(EXTRACTED INFORMATION)

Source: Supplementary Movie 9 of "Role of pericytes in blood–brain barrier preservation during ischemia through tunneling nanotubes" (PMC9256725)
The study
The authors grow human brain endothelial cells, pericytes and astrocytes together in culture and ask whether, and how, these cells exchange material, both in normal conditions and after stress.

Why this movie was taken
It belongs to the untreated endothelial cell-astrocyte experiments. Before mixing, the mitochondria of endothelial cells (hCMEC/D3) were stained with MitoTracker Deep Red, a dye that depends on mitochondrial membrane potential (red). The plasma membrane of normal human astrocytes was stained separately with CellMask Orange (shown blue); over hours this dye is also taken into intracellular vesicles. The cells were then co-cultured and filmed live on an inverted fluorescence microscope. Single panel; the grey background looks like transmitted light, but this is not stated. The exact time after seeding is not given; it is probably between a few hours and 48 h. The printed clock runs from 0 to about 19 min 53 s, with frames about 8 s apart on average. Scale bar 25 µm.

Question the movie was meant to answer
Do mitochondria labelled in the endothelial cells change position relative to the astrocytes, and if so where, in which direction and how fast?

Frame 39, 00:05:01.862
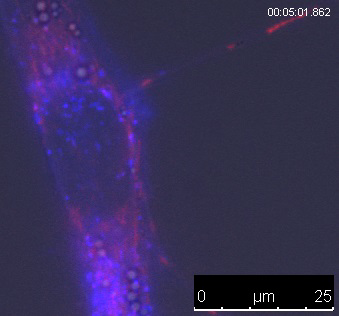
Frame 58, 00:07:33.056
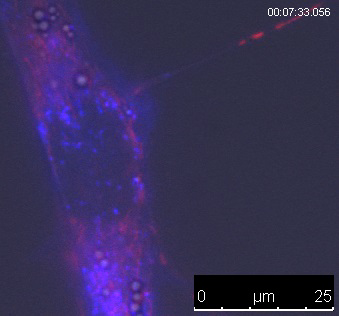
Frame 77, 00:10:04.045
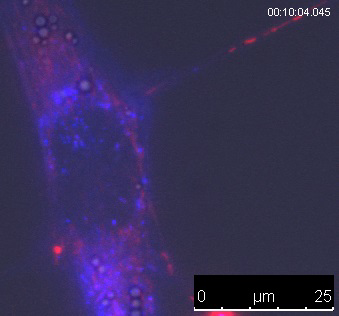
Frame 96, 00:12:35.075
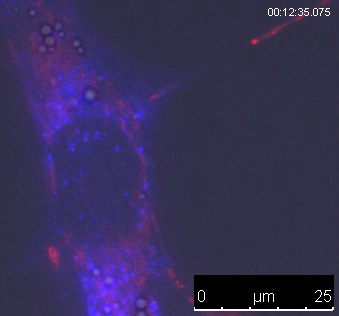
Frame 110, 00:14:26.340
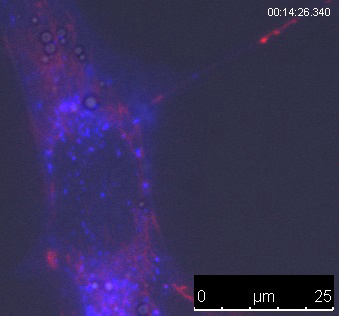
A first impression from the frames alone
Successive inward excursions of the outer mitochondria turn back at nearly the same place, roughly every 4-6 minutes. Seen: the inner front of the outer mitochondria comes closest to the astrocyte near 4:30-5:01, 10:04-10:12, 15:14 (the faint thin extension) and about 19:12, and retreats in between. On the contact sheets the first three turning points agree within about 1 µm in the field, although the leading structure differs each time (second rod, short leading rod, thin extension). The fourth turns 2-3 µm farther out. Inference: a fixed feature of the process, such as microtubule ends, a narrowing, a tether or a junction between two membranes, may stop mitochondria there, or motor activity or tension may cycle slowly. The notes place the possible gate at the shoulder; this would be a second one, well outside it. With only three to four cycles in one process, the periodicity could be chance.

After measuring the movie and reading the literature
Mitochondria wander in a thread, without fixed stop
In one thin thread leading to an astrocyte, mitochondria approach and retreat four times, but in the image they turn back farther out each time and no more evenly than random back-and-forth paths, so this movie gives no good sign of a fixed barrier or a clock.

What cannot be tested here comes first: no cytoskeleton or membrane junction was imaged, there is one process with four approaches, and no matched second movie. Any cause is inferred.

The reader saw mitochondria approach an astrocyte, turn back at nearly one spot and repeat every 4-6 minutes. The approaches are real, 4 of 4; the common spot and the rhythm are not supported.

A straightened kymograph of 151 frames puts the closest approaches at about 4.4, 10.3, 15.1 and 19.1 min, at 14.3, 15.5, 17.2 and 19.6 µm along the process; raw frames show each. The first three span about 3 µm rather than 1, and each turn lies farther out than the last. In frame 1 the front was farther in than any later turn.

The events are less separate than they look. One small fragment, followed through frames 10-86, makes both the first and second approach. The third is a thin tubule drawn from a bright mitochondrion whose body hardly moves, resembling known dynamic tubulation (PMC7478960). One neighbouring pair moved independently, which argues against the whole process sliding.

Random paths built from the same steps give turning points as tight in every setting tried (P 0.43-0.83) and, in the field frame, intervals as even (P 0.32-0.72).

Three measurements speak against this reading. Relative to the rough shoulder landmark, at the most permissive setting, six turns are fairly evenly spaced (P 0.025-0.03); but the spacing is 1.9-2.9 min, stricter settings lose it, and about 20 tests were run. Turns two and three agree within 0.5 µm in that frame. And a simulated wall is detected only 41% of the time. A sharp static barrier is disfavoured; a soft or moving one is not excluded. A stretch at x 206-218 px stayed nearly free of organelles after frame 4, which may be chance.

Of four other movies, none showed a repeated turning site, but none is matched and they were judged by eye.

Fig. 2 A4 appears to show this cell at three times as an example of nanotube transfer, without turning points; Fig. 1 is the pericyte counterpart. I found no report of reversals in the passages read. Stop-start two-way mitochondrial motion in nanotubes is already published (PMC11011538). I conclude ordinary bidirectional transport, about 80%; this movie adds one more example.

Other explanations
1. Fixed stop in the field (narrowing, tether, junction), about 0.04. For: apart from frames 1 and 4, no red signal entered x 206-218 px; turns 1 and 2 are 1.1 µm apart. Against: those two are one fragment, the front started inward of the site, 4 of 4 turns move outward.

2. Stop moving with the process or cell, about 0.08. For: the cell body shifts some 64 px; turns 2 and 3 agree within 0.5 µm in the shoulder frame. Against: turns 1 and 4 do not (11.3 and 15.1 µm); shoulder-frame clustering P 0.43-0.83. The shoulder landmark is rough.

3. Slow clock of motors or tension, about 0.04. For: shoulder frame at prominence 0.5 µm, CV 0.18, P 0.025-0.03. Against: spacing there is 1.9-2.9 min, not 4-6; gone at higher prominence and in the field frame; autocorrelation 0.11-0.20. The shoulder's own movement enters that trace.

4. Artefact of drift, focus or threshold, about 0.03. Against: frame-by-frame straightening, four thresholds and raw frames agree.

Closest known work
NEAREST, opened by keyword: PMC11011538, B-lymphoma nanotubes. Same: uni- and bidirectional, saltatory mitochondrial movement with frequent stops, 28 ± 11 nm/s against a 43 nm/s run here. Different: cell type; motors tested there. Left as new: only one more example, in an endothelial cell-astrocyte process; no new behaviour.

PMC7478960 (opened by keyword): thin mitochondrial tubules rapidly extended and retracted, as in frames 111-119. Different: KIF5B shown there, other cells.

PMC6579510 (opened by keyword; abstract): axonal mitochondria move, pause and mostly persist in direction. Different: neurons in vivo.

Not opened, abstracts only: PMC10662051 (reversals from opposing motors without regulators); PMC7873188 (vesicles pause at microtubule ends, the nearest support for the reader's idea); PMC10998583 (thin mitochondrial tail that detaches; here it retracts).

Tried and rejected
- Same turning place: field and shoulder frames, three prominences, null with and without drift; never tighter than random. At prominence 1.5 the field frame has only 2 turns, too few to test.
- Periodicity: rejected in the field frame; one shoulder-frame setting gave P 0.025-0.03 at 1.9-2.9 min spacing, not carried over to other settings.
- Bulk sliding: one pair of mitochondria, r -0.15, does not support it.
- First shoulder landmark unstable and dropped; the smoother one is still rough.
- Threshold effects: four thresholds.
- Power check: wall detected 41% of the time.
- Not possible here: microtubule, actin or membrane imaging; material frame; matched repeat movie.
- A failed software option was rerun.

(End EXTRACTED INFORMATION)

— PROBLEM TO WORK ON —
An exact copy of the records is required. Pictures do not belong in it.

— RESPONSE BELOW —
Source: Supplementary Movie 9 of "Role of pericytes in blood–brain barrier preservation during ischemia through tunneling nanotubes" (PMC9256725)
The study
The authors grow human brain endothelial cells, pericytes and astrocytes together in culture and ask whether, and how, these cells exchange material, both in normal conditions and after stress.

Why this movie was taken
It belongs to the untreated endothelial cell-astrocyte experiments. Before mixing, the mitochondria of endothelial cells (hCMEC/D3) were stained with MitoTracker Deep Red, a dye that depends on mitochondrial membrane potential (red). The plasma membrane of normal human astrocytes was stained separately with CellMask Orange (shown blue); over hours this dye is also taken into intracellular vesicles. The cells were then co-cultured and filmed live on an inverted fluorescence microscope. Single panel; the grey background looks like transmitted light, but this is not stated. The exact time after seeding is not given; it is probably between a few hours and 48 h. The printed clock runs from 0 to about 19 min 53 s, with frames about 8 s apart on average. Scale bar 25 µm.

Question the movie was meant to answer
Do mitochondria labelled in the endothelial cells change position relative to the astrocytes, and if so where, in which direction and how fast?

Frame 39, 00:05:01.862
Frame 58, 00:07:33.056
Frame 77, 00:10:04.045
Frame 96, 00:12:35.075
Frame 110, 00:14:26.340
A first impression from the frames alone
Successive inward excursions of the outer mitochondria turn back at nearly the same place, roughly every 4-6 minutes. Seen: the inner front of the outer mitochondria comes closest to the astrocyte near 4:30-5:01, 10:04-10:12, 15:14 (the faint thin extension) and about 19:12, and retreats in between. On the contact sheets the first three turning points agree within about 1 µm in the field, although the leading structure differs each time (second rod, short leading rod, thin extension). The fourth turns 2-3 µm farther out. Inference: a fixed feature of the process, such as microtubule ends, a narrowing, a tether or a junction between two membranes, may stop mitochondria there, or motor activity or tension may cycle slowly. The notes place the possible gate at the shoulder; this would be a second one, well outside it. With only three to four cycles in one process, the periodicity could be chance.

After measuring the movie and reading the literature
Mitochondria wander in a thread, without fixed stop
In one thin thread leading to an astrocyte, mitochondria approach and retreat four times, but in the image they turn back farther out each time and no more evenly than random back-and-forth paths, so this movie gives no good sign of a fixed barrier or a clock.

What cannot be tested here comes first: no cytoskeleton or membrane junction was imaged, there is one process with four approaches, and no matched second movie. Any cause is inferred.

The reader saw mitochondria approach an astrocyte, turn back at nearly one spot and repeat every 4-6 minutes. The approaches are real, 4 of 4; the common spot and the rhythm are not supported.

A straightened kymograph of 151 frames puts the closest approaches at about 4.4, 10.3, 15.1 and 19.1 min, at 14.3, 15.5, 17.2 and 19.6 µm along the process; raw frames show each. The first three span about 3 µm rather than 1, and each turn lies farther out than the last. In frame 1 the front was farther in than any later turn.

The events are less separate than they look. One small fragment, followed through frames 10-86, makes both the first and second approach. The third is a thin tubule drawn from a bright mitochondrion whose body hardly moves, resembling known dynamic tubulation (PMC7478960). One neighbouring pair moved independently, which argues against the whole process sliding.

Random paths built from the same steps give turning points as tight in every setting tried (P 0.43-0.83) and, in the field frame, intervals as even (P 0.32-0.72).

Three measurements speak against this reading. Relative to the rough shoulder landmark, at the most permissive setting, six turns are fairly evenly spaced (P 0.025-0.03); but the spacing is 1.9-2.9 min, stricter settings lose it, and about 20 tests were run. Turns two and three agree within 0.5 µm in that frame. And a simulated wall is detected only 41% of the time. A sharp static barrier is disfavoured; a soft or moving one is not excluded. A stretch at x 206-218 px stayed nearly free of organelles after frame 4, which may be chance.

Of four other movies, none showed a repeated turning site, but none is matched and they were judged by eye.

Fig. 2 A4 appears to show this cell at three times as an example of nanotube transfer, without turning points; Fig. 1 is the pericyte counterpart. I found no report of reversals in the passages read. Stop-start two-way mitochondrial motion in nanotubes is already published (PMC11011538). I conclude ordinary bidirectional transport, about 80%; this movie adds one more example.

Other explanations
1. Fixed stop in the field (narrowing, tether, junction), about 0.04. For: apart from frames 1 and 4, no red signal entered x 206-218 px; turns 1 and 2 are 1.1 µm apart. Against: those two are one fragment, the front started inward of the site, 4 of 4 turns move outward.

2. Stop moving with the process or cell, about 0.08. For: the cell body shifts some 64 px; turns 2 and 3 agree within 0.5 µm in the shoulder frame. Against: turns 1 and 4 do not (11.3 and 15.1 µm); shoulder-frame clustering P 0.43-0.83. The shoulder landmark is rough.

3. Slow clock of motors or tension, about 0.04. For: shoulder frame at prominence 0.5 µm, CV 0.18, P 0.025-0.03. Against: spacing there is 1.9-2.9 min, not 4-6; gone at higher prominence and in the field frame; autocorrelation 0.11-0.20. The shoulder's own movement enters that trace.

4. Artefact of drift, focus or threshold, about 0.03. Against: frame-by-frame straightening, four thresholds and raw frames agree.

Closest known work
NEAREST, opened by keyword: PMC11011538, B-lymphoma nanotubes. Same: uni- and bidirectional, saltatory mitochondrial movement with frequent stops, 28 ± 11 nm/s against a 43 nm/s run here. Different: cell type; motors tested there. Left as new: only one more example, in an endothelial cell-astrocyte process; no new behaviour.

PMC7478960 (opened by keyword): thin mitochondrial tubules rapidly extended and retracted, as in frames 111-119. Different: KIF5B shown there, other cells.

PMC6579510 (opened by keyword; abstract): axonal mitochondria move, pause and mostly persist in direction. Different: neurons in vivo.

Not opened, abstracts only: PMC10662051 (reversals from opposing motors without regulators); PMC7873188 (vesicles pause at microtubule ends, the nearest support for the reader's idea); PMC10998583 (thin mitochondrial tail that detaches; here it retracts).

Tried and rejected
- Same turning place: field and shoulder frames, three prominences, null with and without drift; never tighter than random. At prominence 1.5 the field frame has only 2 turns, too few to test.
- Periodicity: rejected in the field frame; one shoulder-frame setting gave P 0.025-0.03 at 1.9-2.9 min spacing, not carried over to other settings.
- Bulk sliding: one pair of mitochondria, r -0.15, does not support it.
- First shoulder landmark unstable and dropped; the smoother one is still rough.
- Threshold effects: four thresholds.
- Power check: wall detected 41% of the time.
- Not possible here: microtubule, actin or membrane imaging; material frame; matched repeat movie.
- A failed software option was rerun.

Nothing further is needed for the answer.